C’était « Les dossiers de l’écran ». Mais pas notre sujet du jour.
Tout au long des dossiers en question surgissait un propos qui semblait codifié et qui prenait la forme de trois lettres séquencées suivies d’un chiffre répété. SVP 11 11. Pour le béotien on pouvait penser à un top pour je ne sais quelle opération plus ou moins clandestine ou secrète, un truc du genre « Tora Tora Tora »² ou « Les sanglots longs des violons de l’automne, blessent mon cœur d’une langueur monotone »³, mais en fait rien de ça. SVP 11 11 était un numéro de téléphone qui permettait au téléspectateur de donner son avis ! L’ancêtre du 2.0 en quelque sorte.
Par le truchement de la voix grave de Guy Darbois, SVP 11 11 nous faisait savoir ce que pensaient les gens. Et c’est qu’ils y allaient ces gens. Des fois ils balançaient, des fois ils se fâchaient, des fois ils dénonçaient ! Elles devaient en entendre des vertes et des pas mûres les standardistes que l’on apercevait s’agiter derrière le synthétique Guy (c’était un peu le concept des Claudettes appliqué à la téléphonie, peut-être un peu sexiste mais on est à l’époque surannée et les femmes peuvent voter depuis peu…) en charge de nous donner la substantifique moelle de la pensée populaire. Tout au long du débat on allait « faire un détour au standard retrouver Guy Darbois » et SVP 11 11 revenait porter ses coups de boutoir plus ou moins éclairés. SVP 11 11 par ci, SVP 11 11 par là, une vraie mantra.
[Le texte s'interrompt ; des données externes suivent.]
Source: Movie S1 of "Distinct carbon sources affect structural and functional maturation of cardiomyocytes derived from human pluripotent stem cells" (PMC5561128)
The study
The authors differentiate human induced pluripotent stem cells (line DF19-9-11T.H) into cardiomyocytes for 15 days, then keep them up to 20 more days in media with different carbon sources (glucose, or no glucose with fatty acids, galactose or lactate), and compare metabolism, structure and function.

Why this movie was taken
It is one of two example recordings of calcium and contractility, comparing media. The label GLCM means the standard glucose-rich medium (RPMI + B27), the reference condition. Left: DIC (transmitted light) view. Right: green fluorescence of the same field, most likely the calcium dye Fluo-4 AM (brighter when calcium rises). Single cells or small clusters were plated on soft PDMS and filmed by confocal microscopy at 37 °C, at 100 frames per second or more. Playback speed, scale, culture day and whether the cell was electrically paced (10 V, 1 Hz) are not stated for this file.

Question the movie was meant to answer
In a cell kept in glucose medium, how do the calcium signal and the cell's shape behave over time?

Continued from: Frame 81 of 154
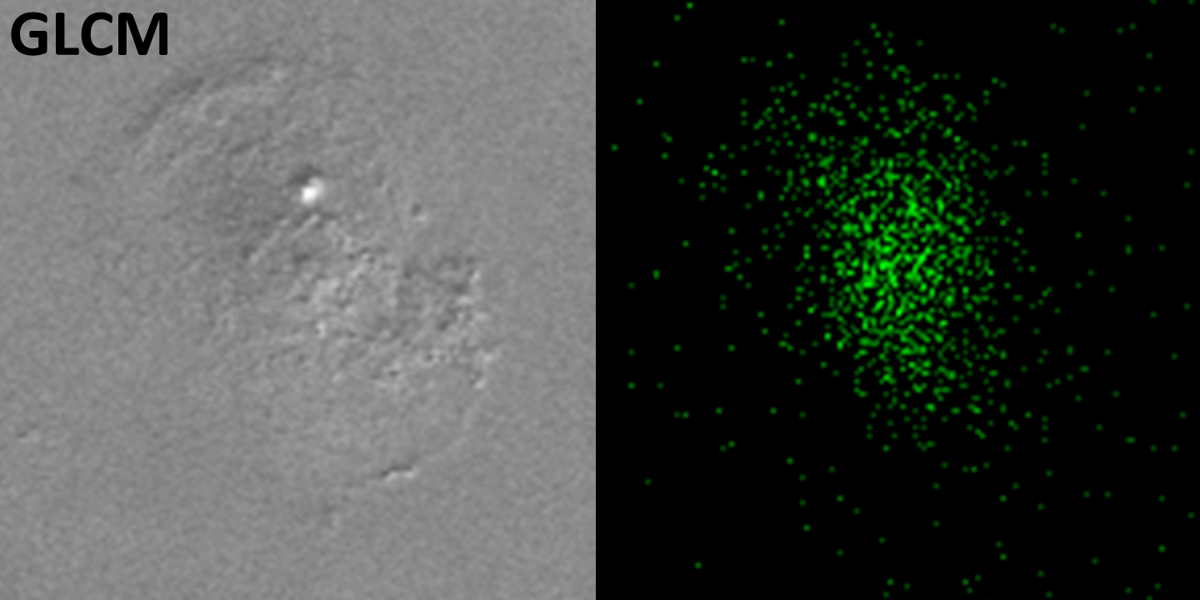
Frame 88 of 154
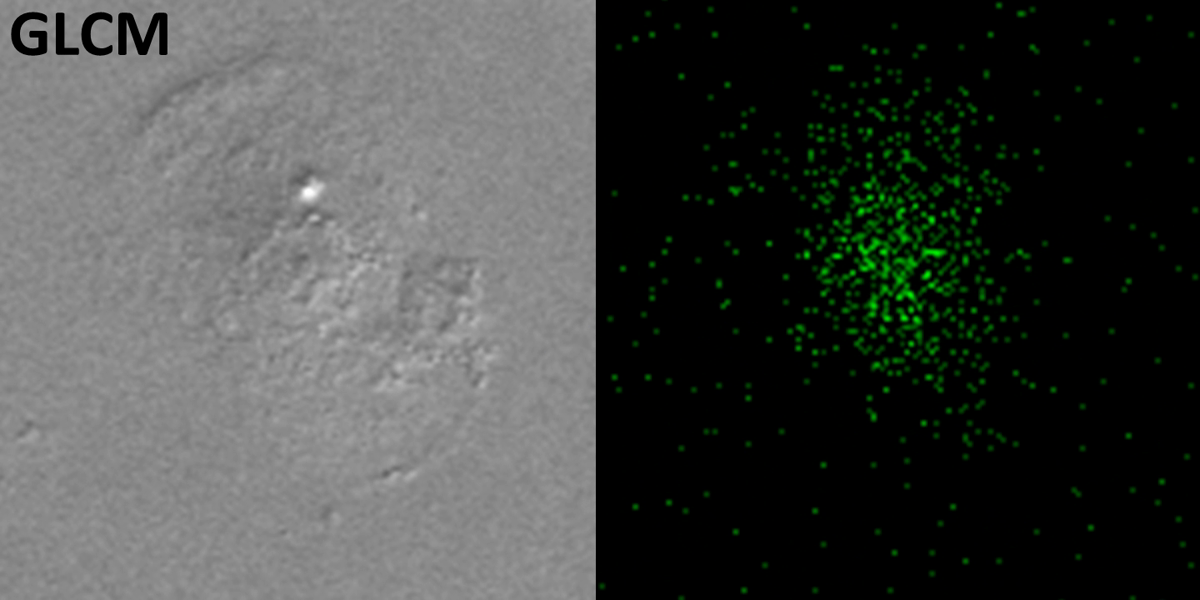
The cardiomyocyte is again relaxing and clearing calcium, in frames that repeat 32 to 38. The presumed Fluo-4 signal over the thick middle falls from about 60 % to about 20 % of its rise, without a second release. It dims across the whole middle rather than behind a retreating front, as expected if SERCA and the sodium-calcium exchanger work throughout the cell.

Shortening falls over the same frames from about half to about a fifth of its maximum, as the two ends move outward. It peaked later than calcium and yet has come down with it, so the fall in shortening is the steeper of the two. In other human iPSC-derived cardiomyocytes, contraction also falls more steeply than calcium, which keeps a longer tail (PMC5754453). Cooperative switching-off of the thin filament, together with recoil of the strained PDMS, probably explains this: below a certain calcium level, cross-bridges are lost quickly even though some calcium remains. The marks on the substrate beyond the cell show no recoil in step with it. The replay cannot show that relaxation repeats from beat to beat.

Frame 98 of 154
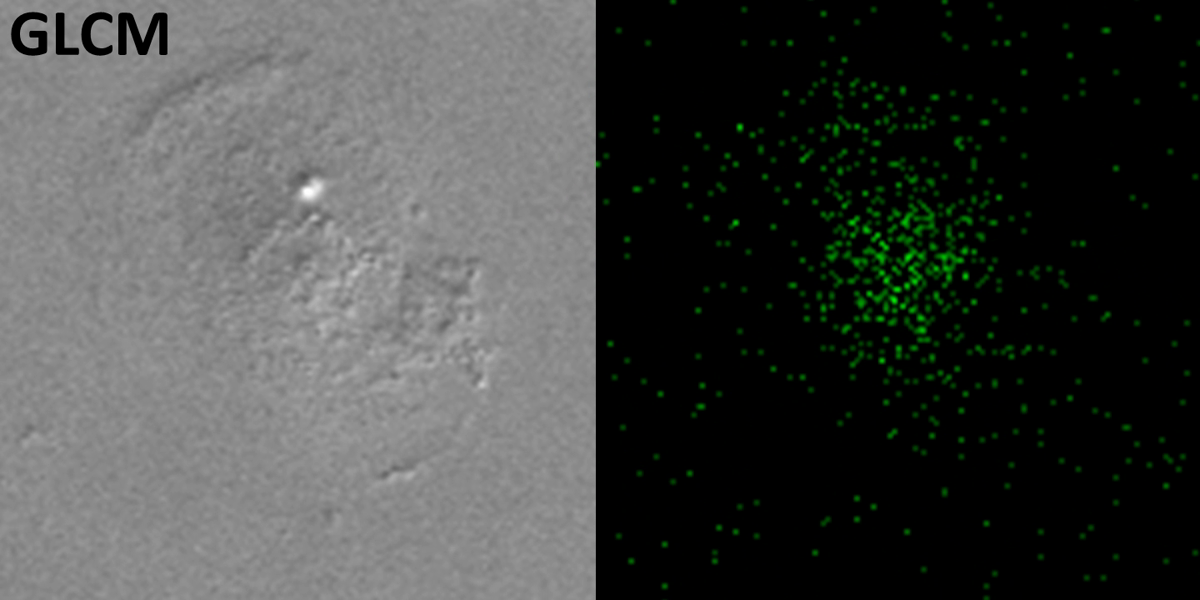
The cardiomyocyte is again finishing its cycle, in frames that repeat 39 to 48. The presumed Fluo-4 signal over the thick middle falls through its last fifth and reaches the resting level by about frames 95 to 96, with the margins there slightly sooner. As free calcium falls, SERCA and the sodium-calcium exchanger probably slow, while troponin, other buffers and the dye release bound calcium. A small bright cluster at the edge of the middle in frames 90 and 95 lies close to a spot that is also bright at rest, so locally dense dye, with photon noise, explains it better than a spark.

The ends of the cell return to their resting positions in DIC by about frames 91 to 92, so relaxation is mechanically complete just before the last of the calcium signal in the middle has gone. That order is expected if the remaining calcium is too low to keep many cross-bridges attached, or if part of it is in the nucleus, away from the myofibrils. Being the same beat, this tail is not evidence that calcium removal is repeatable.

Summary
The cardiomyocyte shows one calcium cycle and one small contraction, which the movie replays. Frames 51 and 100 match frame 1 down to the random photon speckle, which a living cell cannot repeat, so there is only one independent beat, in frames 1 to 49.

Calcium is low through frame 16 and jumps in frame 17, when the presumed Fluo-4 signal makes about four fifths of its rise. It is highest at about frames 21 to 26, then falls gradually to rest by about frame 45. The fast rise fits an action potential opening L-type channels and triggering ryanodine-receptor release; the slower fall fits removal by SERCA and the sodium-calcium exchanger. The ends of the cell start moving toward each other at about frames 19 to 20, are closest at 27 to 29, and are back at rest by about 41 to 42. Real time is unknown.

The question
The movie answers it for one beat. In glucose medium, this cell's calcium rises across the cell within about one frame, stays high for roughly ten, and returns to rest over about twenty. Shape follows: the cell shortens by about 1 % of its length, starting two to three frames after calcium and peaking as calcium begins to fall. The movement converges on the cell's middle and reverses, while marks beyond the cell do not follow it, so contraction is more likely than focus change. The companion recording labelled GFAM, also one looped stretch, shows a similarly small shortening but has not returned to resting calcium when it loops. One cell each, with unknown timing, cannot show rhythm, pacing or a medium effect.

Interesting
Calcium rises at the middle and margins with no resolved front, although human iPSC-derived cardiomyocytes lack T-tubules (PMC4586503). Thinness may bring release sites close to the surface membrane. I am fairly sure of the abrupt rise, but not of its synchrony within a frame. Fast line scans, with nifedipine or ryanodine, would test it.

Shortening peaks after calcium and then falls more steeply. Time for cross-bridges to build force, then cooperative detachment and PDMS recoil, could explain this. Confidence in the order is good, in its cause low. Beads in the PDMS and blebbistatin would show whether the movement is force.

The thick middle stays brightest and clears last, even against its own peak: by frame 31 the margins have lost about two thirds of their rise and the middle only one third. Slower nuclear calcium, as in rat ventricular cells (PMC6373492), would fit, but so would different dye or buffering. Confidence in the pattern is fairly high, in its cause low. A nuclear stain and a ratiometric calcium indicator would distinguish these.

Il m’a fallu de très nombreuses années pour piger comment on pouvait composer SVP 11 11. 11, 11 je voyais bien sur le cadran du téléphone mais S, V et P, mystère et boule de gomme. S c’était 7, V c’était 8 et P c’était 7; oui jeune freluquet iPhonisé, les chiffres du cadran valaient aussi des lettres, trois par unité exactement sauf pour le 1 qui n’en avait aucun et le 0 qui disait O et Q. SVP 11 11 était donc le 787 11 11. Il deviendrait plus tard le 47 87 11 11 et encore plus tard le 01 47 87 11 11.
SVP 11 11 n’était pas qu’un standard d’émission de télé. Le numéro avait été créé en 1935 (année surannée) par le ministre des PTT pour désengorger les services de renseignements des administrations, une idée de génie dans une France déjà engoncée dans son mythique carcan administratif désormais producteur d’une profondeur insondable de pages Internet.
SVP 11 11 s’est peu à peu transformé laissant sa mue à l’époque surannée et perdant tout le sens de son code peu secret. Désormais pour l’appeler on pianote 0811 460 556. Tout fout le camp.